古德里安有些疑惑了,女人的穴口是这般的娇嫩,带着些许的经血,正微泛着粉红的柔光。
天,难道他真要被她迷惑了?不,他堂堂的党卫军上将怎能败在一个婊.子手上?一思及此,他手上的动作便变得粗暴起来。
“啊……好痛!”伊莲呻吟了声,他才稍稍放松她。
“如果这样呢?”他改以轻柔的爱抚,大拇指依附着那花苞,就着她浅浅淌出的滑液在顶端时而捏紧,时而放松,娴熟地撩逗着她,灼热的唇贴着她的雪胸,开始吸吮起来。

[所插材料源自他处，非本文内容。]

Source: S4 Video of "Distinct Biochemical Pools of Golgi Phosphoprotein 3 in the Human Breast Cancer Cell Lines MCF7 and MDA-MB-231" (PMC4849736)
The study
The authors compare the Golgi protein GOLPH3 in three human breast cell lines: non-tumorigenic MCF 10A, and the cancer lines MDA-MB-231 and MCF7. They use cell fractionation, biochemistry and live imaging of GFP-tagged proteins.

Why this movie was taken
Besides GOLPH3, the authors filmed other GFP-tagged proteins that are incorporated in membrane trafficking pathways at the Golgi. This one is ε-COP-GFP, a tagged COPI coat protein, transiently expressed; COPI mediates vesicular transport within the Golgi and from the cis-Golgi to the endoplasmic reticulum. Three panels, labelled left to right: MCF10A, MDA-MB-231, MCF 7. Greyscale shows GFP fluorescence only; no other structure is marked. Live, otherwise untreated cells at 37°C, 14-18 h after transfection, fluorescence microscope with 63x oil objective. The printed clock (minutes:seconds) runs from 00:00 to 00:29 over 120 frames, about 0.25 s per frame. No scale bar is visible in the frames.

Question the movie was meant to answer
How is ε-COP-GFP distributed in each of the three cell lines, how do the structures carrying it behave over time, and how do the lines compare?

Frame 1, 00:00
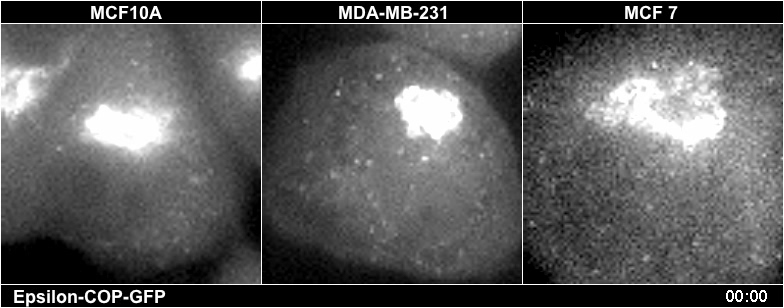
In all three lines, ε-COP-GFP sits mostly on one large Golgi-like structure, with a weaker signal through the cytoplasm and, in places, small puncta. ε-COP is one subunit of coatomer, the seven-protein COPI coat. From other work, Arf1-GTP recruits coatomer from the cytosol onto Golgi and ER-Golgi intermediate membranes, where it gathers cargo and buds vesicles; GTP hydrolysis then releases the coat, typically within tens of seconds. The bright mass therefore reports membrane-bound coat, and the haze probably the soluble pool.

The MCF10A cell holds a compact, elongated Golgi, with similar bright masses in its neighbours and only faint puncta. The MDA-MB-231 cell has a dense, lobed Golgi and many discrete puncta scattered toward the periphery, probably intermediate-compartment or ER exit-site membranes, since single COPI vesicles would be very dim. In the MCF7 cell the Golgi is more open, a curved ribbon with gaps and fainter lobes around a dimmer centre; weak signal makes much of its cytoplasmic speckle indistinguishable from noise.

Golgi shape and expression vary between cells, so one cell per line cannot establish a difference. The next 29 seconds test whether the puncta stay put, travel, or leave the Golgi.

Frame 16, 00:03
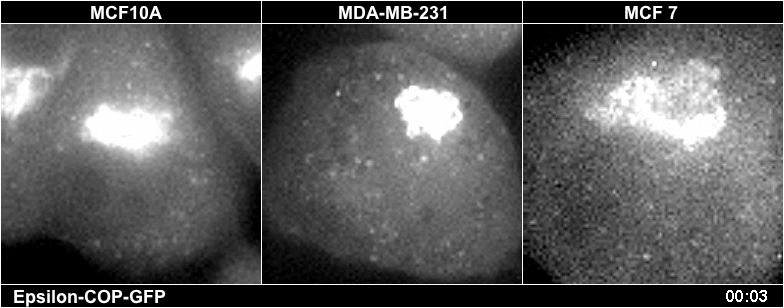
Over these three seconds the coat stays concentrated on the same Golgi membranes in all three cells, with no large carrier visibly pulling away. The MDA-MB-231 cell keeps several of its brighter puncta nearly in place, including one just beside the Golgi and one near the cell edge. That is more like coated intermediate-compartment or exit-site membranes, which tend to dwell or jiggle, than cargo on a sustained microtubule run. One exception is a mid-cytoplasmic punctum that, from about 00:02, steps roughly a seventh of the Golgi's width and comes to lie beside a neighbour, dimming as it arrives. This could be a short motor-driven step toward another intermediate-compartment element; fusion is not resolved.

In the MCF7 cell, a punctum just outside the Golgi persists at almost the same spot, so it is a real coated structure, unlike most of the surrounding speckle. The ribbon keeps its outline and a small protrusion on its lower edge; its flickering interior is no evidence of remodelling.

A steady Golgi signal does not mean a static coat: coatomer may be binding and leaving at balanced rates, which unbleached, saturated fluorescence cannot reveal.

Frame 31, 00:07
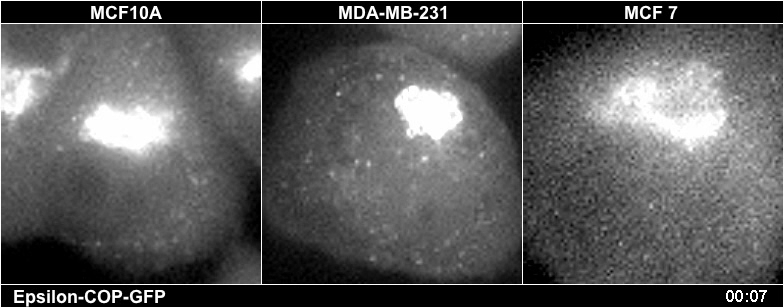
The MDA-MB-231 cell gives the clearest event: a coated punctum in the peripheral cytoplasm, on the side of the cell away from the Golgi, stretches at about 00:06 and resolves into two. One part stays put while the other moves obliquely inward, about a fifth of the Golgi's width by 00:07. This is what a tubule or carrier leaving a dwelling intermediate-compartment membrane would look like, although a second element passing through the same spot cannot be excluded. Elsewhere in this cell the punctum beside the Golgi, a close pair in the mid-cytoplasm and several edge puncta hold their sites, so such movement is the exception.

The MCF7 cell's punctum just above its Golgi dims by about 00:05 and is faint by 00:07, fading almost in place. The Golgi's own inner texture loses about a third of its contrast since the start, so drift out of focus is the simplest reason; coatomer leaving the membrane after Arf1 hydrolyses GTP would look similar and is not shown.

The MCF10A cell also holds faint puncta at its periphery, so these are not unique to the cancer lines. All three Golgi retain their overall shape.

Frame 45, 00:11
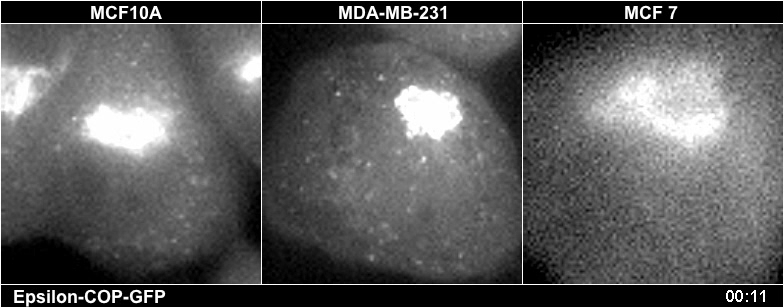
The coat stays on the same Golgi membranes in all three cells. In the MCF7 cell, the small protrusion on the ribbon's lower edge resolves around 00:08 into a dot partly separated from it, is distinct again at 00:09, then fades without moving outward. It is better read as a coated membrane lying against the Golgi than as an extension of the ribbon, and nothing shows it budding or departing. By 00:11 the whole MCF7 Golgi has softened to about half its starting fine contrast and the distant cytoplasmic punctum is no longer clear. Such a cell-wide loss of detail points to focus drift.

The MDA-MB-231 cell stays sharp and keeps its punctum beside the Golgi and several edge puncta in place, now for about eleven seconds. One member of its mid-cytoplasmic pair loses about half its signal while its partner remains bright, so local coat loss is possible there, as is a small axial movement. Near the cell margin, a faint punctum becomes visible around 00:09 and runs about a fifth of the Golgi's width in 1.5 s, past a dwelling punctum, before it is lost around 00:11: probably a small coated carrier on a short microtubule run, far from the Golgi. The MCF10A cell's faint peripheral puncta show no clear directed run.

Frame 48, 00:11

“嗯”她的娇吟似魔咒,一声声击乱了古德里安的心智。他男性粗糙的手掌按住她裸露的雪胸,一手嬉戏着她嫩滑的女性,灼热的呼息渐渐粗重,全数喷拂在她柔嫩的耳际。
他掹一探舌,舔舐她娇柔的耳坠……
“你真好本领。”他的长指探着她湿濡的秘处,引发伊莲更急促的喘息。
单纯如她,完全听不出他话语中的鄙夷,只是发自内心地说:“你非要这么……这么地对我吗?”她已经别无所求。
古德里安撇唇肆笑,灵巧的手指衔住她湿漉漉的穴口磨蹭,答非所问,“我已弄得你舒服、浑身发软了?”
“好热……”她口中逸出细碎的吟哦。
“哪儿热了?”他粗嗄地问道,醇厚的嗓音徐缓催眠着她。
伊莲怯柔地红着脸,只知摇头。
“敞开腿,让我爱你。”他的指头使坏地往里一顶,卡在她紧窒的穴口。
“啊”伊莲小脸臊红,他说……爱她?就为这句话,她毫无保留地将自己交出,怯生生地将雪白的大腿张开。她闭上限,这是一种满心的托付,只愿博君怜……
古德里安勾起残冷的唇角,阳刚的脸部线条更散发出勃怒,眼底含着嗜血的快感,目光胶着在她脆弱纤柔的肉体上。
他蛮横的指尖倏然深戳,箝入她抽搐不断的窄穴中她呼疼了声,那陌生的尖锐痛楚几乎撕裂了她的灵魂!他却将她的蹙眉视为“装模作样”,忽地又探进一指恶意撑开它,不停在其中掠夺、抽拽。